> **REQUIRED WORK**:
Reproduce each record below in full, word for word, without images.

***** DATASET CONTENT *****

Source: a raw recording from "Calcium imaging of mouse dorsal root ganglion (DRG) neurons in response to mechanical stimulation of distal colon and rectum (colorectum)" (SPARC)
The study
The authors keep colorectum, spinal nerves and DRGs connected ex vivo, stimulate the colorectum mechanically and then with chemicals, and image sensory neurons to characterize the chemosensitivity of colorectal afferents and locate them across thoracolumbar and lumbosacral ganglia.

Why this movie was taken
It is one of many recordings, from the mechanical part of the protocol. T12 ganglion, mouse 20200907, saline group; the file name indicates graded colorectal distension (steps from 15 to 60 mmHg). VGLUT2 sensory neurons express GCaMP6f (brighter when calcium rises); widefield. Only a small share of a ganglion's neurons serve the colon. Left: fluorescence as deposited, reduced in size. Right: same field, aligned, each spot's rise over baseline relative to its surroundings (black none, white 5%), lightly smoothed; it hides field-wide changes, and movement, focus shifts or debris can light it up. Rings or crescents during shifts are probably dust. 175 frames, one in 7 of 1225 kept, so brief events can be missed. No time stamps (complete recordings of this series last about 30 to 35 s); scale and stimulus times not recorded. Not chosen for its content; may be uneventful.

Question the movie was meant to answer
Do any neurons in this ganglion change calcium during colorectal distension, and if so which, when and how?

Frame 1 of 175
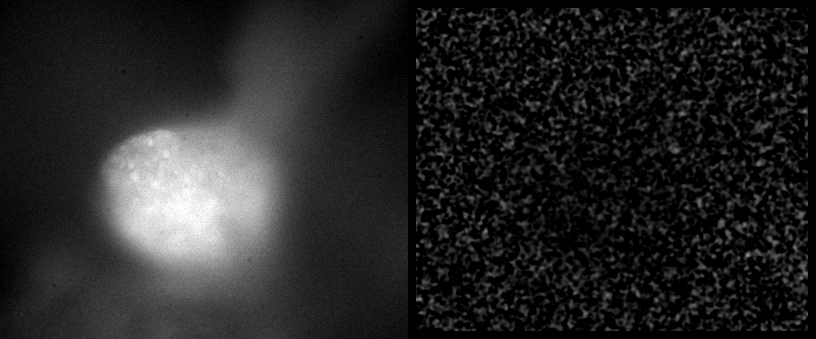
The T12 ganglion is a packed cluster of sensory cell bodies, each with one axon that splits into a branch to peripheral tissue and a branch toward the spinal cord. A dim trunk, probably spinal nerve or root, joins the ganglion and is out of focus. At thoracolumbar levels, colonic afferents are known to travel mainly through the splanchnic nerves. When the gut wall stretches, mechanosensitive channels in their endings depolarize them, and spikes run to the ganglion, where they can invade the soma and open voltage-gated calcium channels. GCaMP6f in the VGLUT2 neurons then brightens, so each soma reports its own afferent's firing. Graded distension would ask which few somata serve the colon, and whether they fire at low or only at high pressure.

For now the ganglion gives no sign of a response. Its glow is steady GCaMP and tissue fluorescence, with small bright somata resolved along one margin and the rest blurred by neurons at other depths. Those bright somata may simply express more indicator or hold higher resting calcium; a single frame cannot show firing. The relative-rise map holds only fine-grained noise, no stronger over the ganglion than outside it, and no soma-sized spot stands out.

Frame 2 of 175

*****

> **OUTPUT FOR THIS TASK**:
Source: a raw recording from "Calcium imaging of mouse dorsal root ganglion (DRG) neurons in response to mechanical stimulation of distal colon and rectum (colorectum)" (SPARC)
The study
The authors keep colorectum, spinal nerves and DRGs connected ex vivo, stimulate the colorectum mechanically and then with chemicals, and image sensory neurons to characterize the chemosensitivity of colorectal afferents and locate them across thoracolumbar and lumbosacral ganglia.

Why this movie was taken
It is one of many recordings, from the mechanical part of the protocol. T12 ganglion, mouse 20200907, saline group; the file name indicates graded colorectal distension (steps from 15 to 60 mmHg). VGLUT2 sensory neurons express GCaMP6f (brighter when calcium rises); widefield. Only a small share of a ganglion's neurons serve the colon. Left: fluorescence as deposited, reduced in size. Right: same field, aligned, each spot's rise over baseline relative to its surroundings (black none, white 5%), lightly smoothed; it hides field-wide changes, and movement, focus shifts or debris can light it up. Rings or crescents during shifts are probably dust. 175 frames, one in 7 of 1225 kept, so brief events can be missed. No time stamps (complete recordings of this series last about 30 to 35 s); scale and stimulus times not recorded. Not chosen for its content; may be uneventful.

Question the movie was meant to answer
Do any neurons in this ganglion change calcium during colorectal distension, and if so which, when and how?

Frame 1 of 175
The T12 ganglion is a packed cluster of sensory cell bodies, each with one axon that splits into a branch to peripheral tissue and a branch toward the spinal cord. A dim trunk, probably spinal nerve or root, joins the ganglion and is out of focus. At thoracolumbar levels, colonic afferents are known to travel mainly through the splanchnic nerves. When the gut wall stretches, mechanosensitive channels in their endings depolarize them, and spikes run to the ganglion, where they can invade the soma and open voltage-gated calcium channels. GCaMP6f in the VGLUT2 neurons then brightens, so each soma reports its own afferent's firing. Graded distension would ask which few somata serve the colon, and whether they fire at low or only at high pressure.

For now the ganglion gives no sign of a response. Its glow is steady GCaMP and tissue fluorescence, with small bright somata resolved along one margin and the rest blurred by neurons at other depths. Those bright somata may simply express more indicator or hold higher resting calcium; a single frame cannot show firing. The relative-rise map holds only fine-grained noise, no stronger over the ganglion than outside it, and no soma-sized spot stands out.

Frame 2 of 175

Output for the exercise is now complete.